“啊——”撕裂的痛楚从下体袭来,许漫痛苦地尖叫,原先含着的泪水也流了下来,他哀求,“不要了不要了,好痛!文卫哥,快出去呜呜呜……”
陆文卫额头冒出汗来,肉棒进到一半进不去了,被过紧的肉道挤压得钝痛。但他心里涌出了一股隐密的欢喜,多年的愿望终于要实现了,阿漫从头到脚都即将属于他。
龟头好像探到了一层薄膜,陆文卫坚定地说:“阿漫,以后我就是你唯一的男人。”
随即他用力一顶,许漫的惨叫声响起,伴随着陪伴许漫十几年的贞洁象征破裂。
许漫哀哀地哭泣,仰着脖子像一只痛苦高歌的天鹅,陆文卫一手紧紧抱着他安慰,另一只手准确地找到蜷缩在肉缝里的小豆子揉搓,“很快就不痛了哦,阿漫别哭。
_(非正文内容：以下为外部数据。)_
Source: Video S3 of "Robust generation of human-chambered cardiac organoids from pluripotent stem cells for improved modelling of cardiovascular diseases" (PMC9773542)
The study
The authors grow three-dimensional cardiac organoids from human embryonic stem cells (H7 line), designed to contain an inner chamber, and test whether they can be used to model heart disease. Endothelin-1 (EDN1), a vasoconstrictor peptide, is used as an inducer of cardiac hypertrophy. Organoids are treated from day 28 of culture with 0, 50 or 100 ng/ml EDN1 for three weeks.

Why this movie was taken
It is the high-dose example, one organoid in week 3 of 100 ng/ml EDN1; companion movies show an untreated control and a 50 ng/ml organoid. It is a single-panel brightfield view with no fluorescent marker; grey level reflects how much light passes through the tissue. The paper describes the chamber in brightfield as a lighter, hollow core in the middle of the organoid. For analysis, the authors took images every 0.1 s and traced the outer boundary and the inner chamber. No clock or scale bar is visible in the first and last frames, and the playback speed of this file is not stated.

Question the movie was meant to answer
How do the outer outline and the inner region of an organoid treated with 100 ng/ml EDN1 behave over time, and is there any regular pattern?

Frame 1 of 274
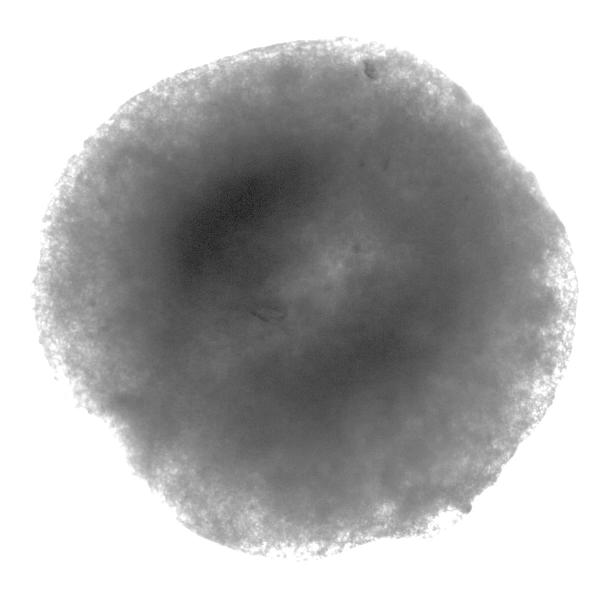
The organoid is a ball of human stem-cell-derived heart tissue in which cardiomyocytes should form a contractile wall around an inner chamber. In cardiac tissue generally, pacemaker-like cells depolarise spontaneously, the action potential spreads through gap junctions, and calcium entering the cytosol lets myosin pull on actin, so the wall shortens with each beat and recoils as calcium is pumped back. Endothelin-1 acts on Gq-coupled receptors on cardiomyocytes; in other heart models this raises calcium signalling, turns on hypertrophic growth and can alter contraction. The movie asks whether, after more than two weeks at the high dose, the wall still beats regularly and whether the chamber changes size with it.

Here the organoid is intact and rounded, with shallow indentations in its outline. Its thin, granular rim passes much light, while the deeper tissue is dense. A lighter, elongated core lies between two dark bands, which fits a narrow chamber flanked by thick wall, although its borders are diffuse and brightness depends on the whole depth of tissue. Thick walls would suit hypertrophy, but dense or dying tissue could also block light, and one organoid without its control cannot decide. A single frame also cannot tell whether the muscle is contracted or relaxed.

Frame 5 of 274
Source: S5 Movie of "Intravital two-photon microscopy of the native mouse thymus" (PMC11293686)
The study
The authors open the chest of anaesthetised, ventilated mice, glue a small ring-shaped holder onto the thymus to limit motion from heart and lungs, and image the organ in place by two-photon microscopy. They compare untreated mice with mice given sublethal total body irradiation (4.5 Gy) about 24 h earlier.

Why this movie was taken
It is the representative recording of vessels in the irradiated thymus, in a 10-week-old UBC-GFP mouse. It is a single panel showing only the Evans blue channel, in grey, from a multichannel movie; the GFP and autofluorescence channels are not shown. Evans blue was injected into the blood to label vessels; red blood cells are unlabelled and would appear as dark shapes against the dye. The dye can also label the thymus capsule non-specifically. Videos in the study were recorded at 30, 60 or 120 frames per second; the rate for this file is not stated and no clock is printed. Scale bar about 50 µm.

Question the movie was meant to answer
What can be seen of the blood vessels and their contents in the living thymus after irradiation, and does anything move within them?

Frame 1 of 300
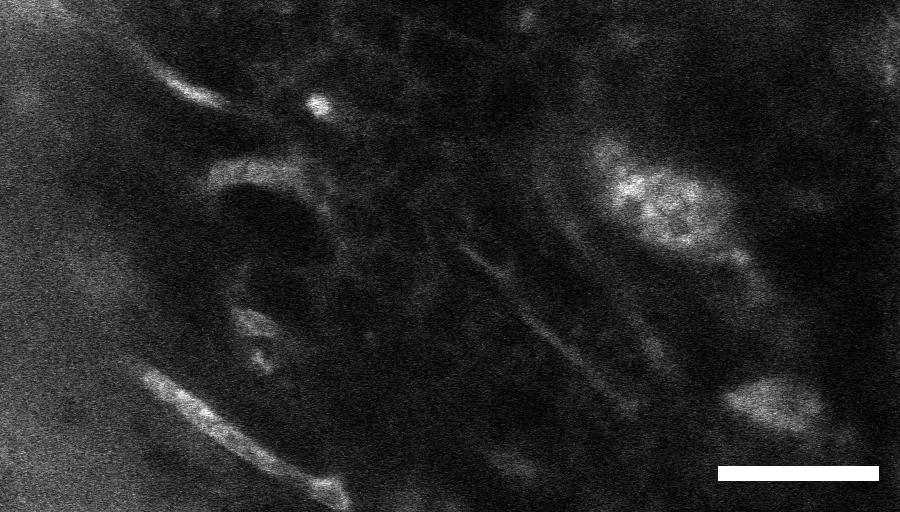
The thymus is fed by a network of capillaries that drain into venules. Blood brings oxygen and, more rarely, progenitor cells to the lobes, and mature T cells leave into it. Evans blue binds plasma albumin, so it fills the vessel lumen while red cells exclude it, and moving dark gaps would report flow. About 24 h before, 4.5 Gy was given; from other work, this dose kills many thymocytes, while endothelium is more resistant but may become leaky. The recording asks whether these vessels still hold plasma and carry cells.

At this moment several vessels contain dye. A slender, roughly 6 µm wide segment running through the tissue is probably a capillary, and short curved or tapering pieces are probably vessels passing through the optical plane. The largest profile, about 40 µm long, is probably a wider venule cut obliquely; its plasma is mottled with dark patches a few micrometres across, consistent with red cells, though noise contributes. The fainter thin lines could be capillaries or connective tissue. Diffuse dye along one side may be capsule staining or leakage, which this frame cannot separate. The dark spaces between are unlabelled tissue, so thymocyte loss cannot be judged here. One still frame cannot show whether blood is flowing.

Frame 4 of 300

”
过了一会儿,一种痛又夹杂着愉快的奇怪感觉涌上身体,许漫的抽泣不知何时停止了,取而代之的是似欢乐似痛苦的呻吟。
“啊~好奇怪~呜呜……”
陆文卫知道许漫已经缓过来了,便轻轻摆动下体,想要带他尝试真正的快乐。
粗糙的柱身摩擦着细嫩的软肉,撕裂般的疼痛渐渐消失在重新泛起的麻痒中,早在许漫发现之前,肉道又开始按摩入侵体内的异物。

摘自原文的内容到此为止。